* What is needed
Leave the images out, and copy each of the records below exactly.

╔══

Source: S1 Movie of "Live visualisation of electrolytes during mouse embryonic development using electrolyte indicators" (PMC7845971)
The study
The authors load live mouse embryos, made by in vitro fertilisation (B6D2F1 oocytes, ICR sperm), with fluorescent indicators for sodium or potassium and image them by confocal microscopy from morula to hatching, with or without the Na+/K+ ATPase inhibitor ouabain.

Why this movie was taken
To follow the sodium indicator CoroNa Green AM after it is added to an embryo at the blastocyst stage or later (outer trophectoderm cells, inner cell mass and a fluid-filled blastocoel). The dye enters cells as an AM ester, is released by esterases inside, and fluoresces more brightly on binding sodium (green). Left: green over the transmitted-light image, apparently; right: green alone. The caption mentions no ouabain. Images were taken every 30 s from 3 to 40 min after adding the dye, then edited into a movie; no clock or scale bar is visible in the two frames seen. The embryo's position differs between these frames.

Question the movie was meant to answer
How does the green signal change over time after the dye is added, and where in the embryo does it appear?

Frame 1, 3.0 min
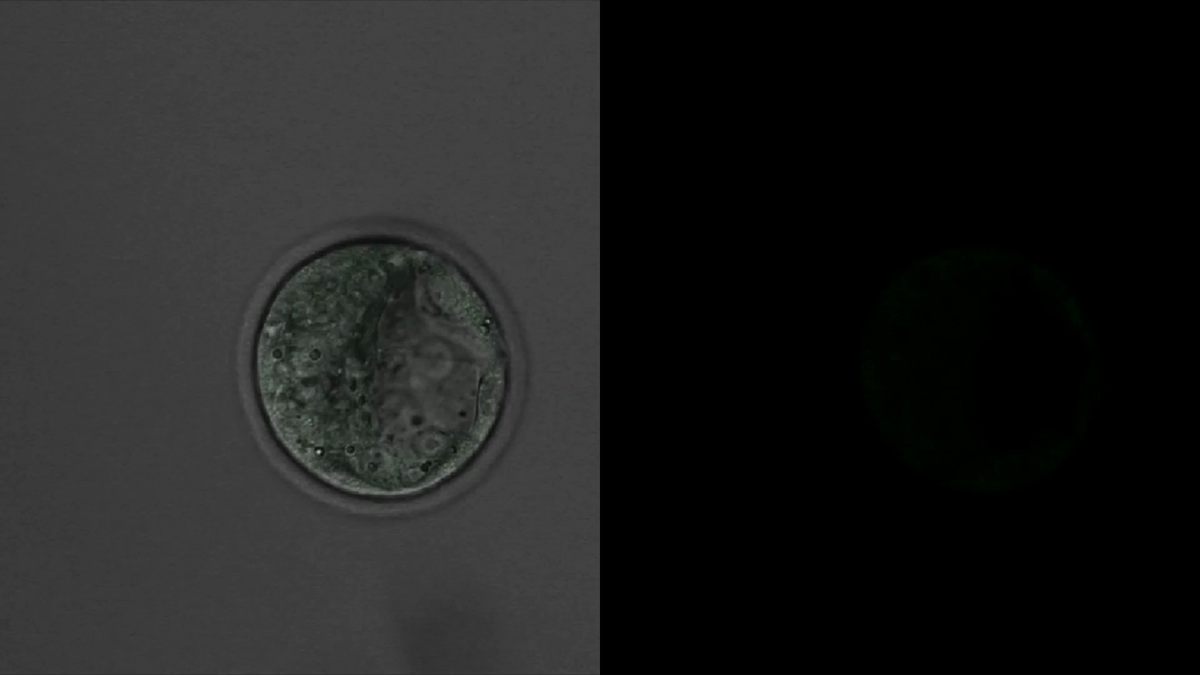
This is a mouse blastocyst still inside its zona pellucida: an outer trophectoderm epithelium encloses the inner cell mass and a fluid-filled blastocoel. The cavity takes up somewhat less than half of this section, with thin trophectoderm curving around its far side. The thick cellular region opposite probably contains the inner cell mass, though single cells cannot be assigned here. The embryo fills the zona with almost no gap, as expected once fluid has begun to expand it.

Other work shows how the cavity forms. Trophectoderm Na+/K+ ATPase, concentrated on basolateral membranes, exports sodium toward the cavity, water follows partly through aquaporins, and tight junctions limit leakage. Cytosolic sodium is thereby kept low, while blastocoel fluid is sodium-rich.

CoroNa Green AM must enter cells and be cleaved before it reports sodium, so early brightness reflects dye loading as well as sodium. At 3 min the signal is barely detectable, faintly outlining the cellular part of the embryo, while the blastocoel is dark. Cells have probably only begun to accumulate cleaved dye. The dark cavity does not mean low sodium; little active indicator may have reached it. The movie can now test whether signal builds only in cells or also appears in the cavity.

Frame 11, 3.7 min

╚══

* Task solution
Source: S1 Movie of "Live visualisation of electrolytes during mouse embryonic development using electrolyte indicators" (PMC7845971)
The study
The authors load live mouse embryos, made by in vitro fertilisation (B6D2F1 oocytes, ICR sperm), with fluorescent indicators for sodium or potassium and image them by confocal microscopy from morula to hatching, with or without the Na+/K+ ATPase inhibitor ouabain.

Why this movie was taken
To follow the sodium indicator CoroNa Green AM after it is added to an embryo at the blastocyst stage or later (outer trophectoderm cells, inner cell mass and a fluid-filled blastocoel). The dye enters cells as an AM ester, is released by esterases inside, and fluoresces more brightly on binding sodium (green). Left: green over the transmitted-light image, apparently; right: green alone. The caption mentions no ouabain. Images were taken every 30 s from 3 to 40 min after adding the dye, then edited into a movie; no clock or scale bar is visible in the two frames seen. The embryo's position differs between these frames.

Question the movie was meant to answer
How does the green signal change over time after the dye is added, and where in the embryo does it appear?

Frame 1, 3.0 min
This is a mouse blastocyst still inside its zona pellucida: an outer trophectoderm epithelium encloses the inner cell mass and a fluid-filled blastocoel. The cavity takes up somewhat less than half of this section, with thin trophectoderm curving around its far side. The thick cellular region opposite probably contains the inner cell mass, though single cells cannot be assigned here. The embryo fills the zona with almost no gap, as expected once fluid has begun to expand it.

Other work shows how the cavity forms. Trophectoderm Na+/K+ ATPase, concentrated on basolateral membranes, exports sodium toward the cavity, water follows partly through aquaporins, and tight junctions limit leakage. Cytosolic sodium is thereby kept low, while blastocoel fluid is sodium-rich.

CoroNa Green AM must enter cells and be cleaved before it reports sodium, so early brightness reflects dye loading as well as sodium. At 3 min the signal is barely detectable, faintly outlining the cellular part of the embryo, while the blastocoel is dark. Cells have probably only begun to accumulate cleaved dye. The dark cavity does not mean low sodium; little active indicator may have reached it. The movie can now test whether signal builds only in cells or also appears in the cavity.

Frame 11, 3.7 min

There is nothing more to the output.